Здесь, в Москве, познакомился я с одной дамой,[784] которую, между прочим, написал на большом полотне В. А. Серов. Этот портрет всем известен. Она была ученицей Серова. Блеск и нарядность ее салона помешали развернуться как следует ее дарованию, а между тем у нее был не только хороший вкус, но и своеобразное чувство красок и рисунка. Здесь, у этой дамы, я перезнакомился с московскими художниками — Ульяновым, Милиоти,[785] Павлом Кузнецовым,[786] Крымовым,[787] Феофилактовым[788] и многими другими. Впоследствии в этом салоне появлялись не только художники, но и философы и поэты. Даже Верхарн, Маринетти,[789] Поль Фор[790] и прочие иностранцы, навещавшие нас, считали своим долгом представиться этой даме. Несмотря на свое положение светской женщины, она сумела остаться художницей, добрым товарищем и человеком, совершенно свободным от «буржуазных предрассудков». Настроенная весьма враждебно к старому порядку, она охотно без малейших колебаний щедро раздавала свои деньги всем, кто приходил к ней просить на революцию. Вскоре, впрочем, наступили дни, когда ей уже нечего было расточать.

В Москве жизнь моя сложилась куда тише и благообразнее, чем раньше. Однако преступный хмель, коим увлекался я, завороженный петербургскими туманами,[791] отразился на моем здоровье. У меня всегда был жар, при кашле появлялась кровь. Доктор сказал твердо, что у меня туберкулез. Я этому как-то не очень поверил и продолжал работать, не обращая внимания на температуру.

Весною я поехал с женой в Крым к одной нашей доброй знакомой К. Ф. Трабше, ныне, кстати сказать, погибшей во время землетрясения.
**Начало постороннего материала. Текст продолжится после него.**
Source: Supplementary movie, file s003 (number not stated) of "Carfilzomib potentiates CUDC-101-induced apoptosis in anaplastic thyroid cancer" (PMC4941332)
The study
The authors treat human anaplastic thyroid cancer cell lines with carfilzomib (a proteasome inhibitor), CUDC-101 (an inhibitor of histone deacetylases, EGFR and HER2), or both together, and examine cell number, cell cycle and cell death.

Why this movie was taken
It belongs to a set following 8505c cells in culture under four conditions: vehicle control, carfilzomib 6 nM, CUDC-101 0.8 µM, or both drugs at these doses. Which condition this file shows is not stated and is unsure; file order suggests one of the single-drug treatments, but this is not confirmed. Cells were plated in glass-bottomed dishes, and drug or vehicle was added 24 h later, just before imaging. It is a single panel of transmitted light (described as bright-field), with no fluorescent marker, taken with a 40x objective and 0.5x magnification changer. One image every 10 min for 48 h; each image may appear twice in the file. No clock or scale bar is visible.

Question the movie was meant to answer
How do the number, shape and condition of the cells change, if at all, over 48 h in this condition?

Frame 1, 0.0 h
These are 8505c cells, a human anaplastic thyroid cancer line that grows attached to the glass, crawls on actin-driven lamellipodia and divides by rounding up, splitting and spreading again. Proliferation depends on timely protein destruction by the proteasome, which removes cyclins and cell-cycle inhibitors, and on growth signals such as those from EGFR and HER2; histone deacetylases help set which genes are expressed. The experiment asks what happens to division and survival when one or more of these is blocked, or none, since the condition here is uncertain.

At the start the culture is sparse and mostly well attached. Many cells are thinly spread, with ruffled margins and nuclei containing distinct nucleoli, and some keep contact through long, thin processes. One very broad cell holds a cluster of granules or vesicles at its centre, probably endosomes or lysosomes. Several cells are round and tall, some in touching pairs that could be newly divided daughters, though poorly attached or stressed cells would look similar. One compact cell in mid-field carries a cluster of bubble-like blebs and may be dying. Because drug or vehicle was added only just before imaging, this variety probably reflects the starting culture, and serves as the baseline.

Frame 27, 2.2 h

У К. Ф. Трабши была дача и пансион. Мы прожили здесь в Алупке месяца два, наслаждаясь прелестями тогда еще не опасного Юга. О моем туберкулезе я не думал.

В это время я получил письмо от моего приятеля проф. A. C. Ященко,[792] который уговаривал меня опять переселиться в Петербург, где он снял большую квартиру на Тучковой набережной.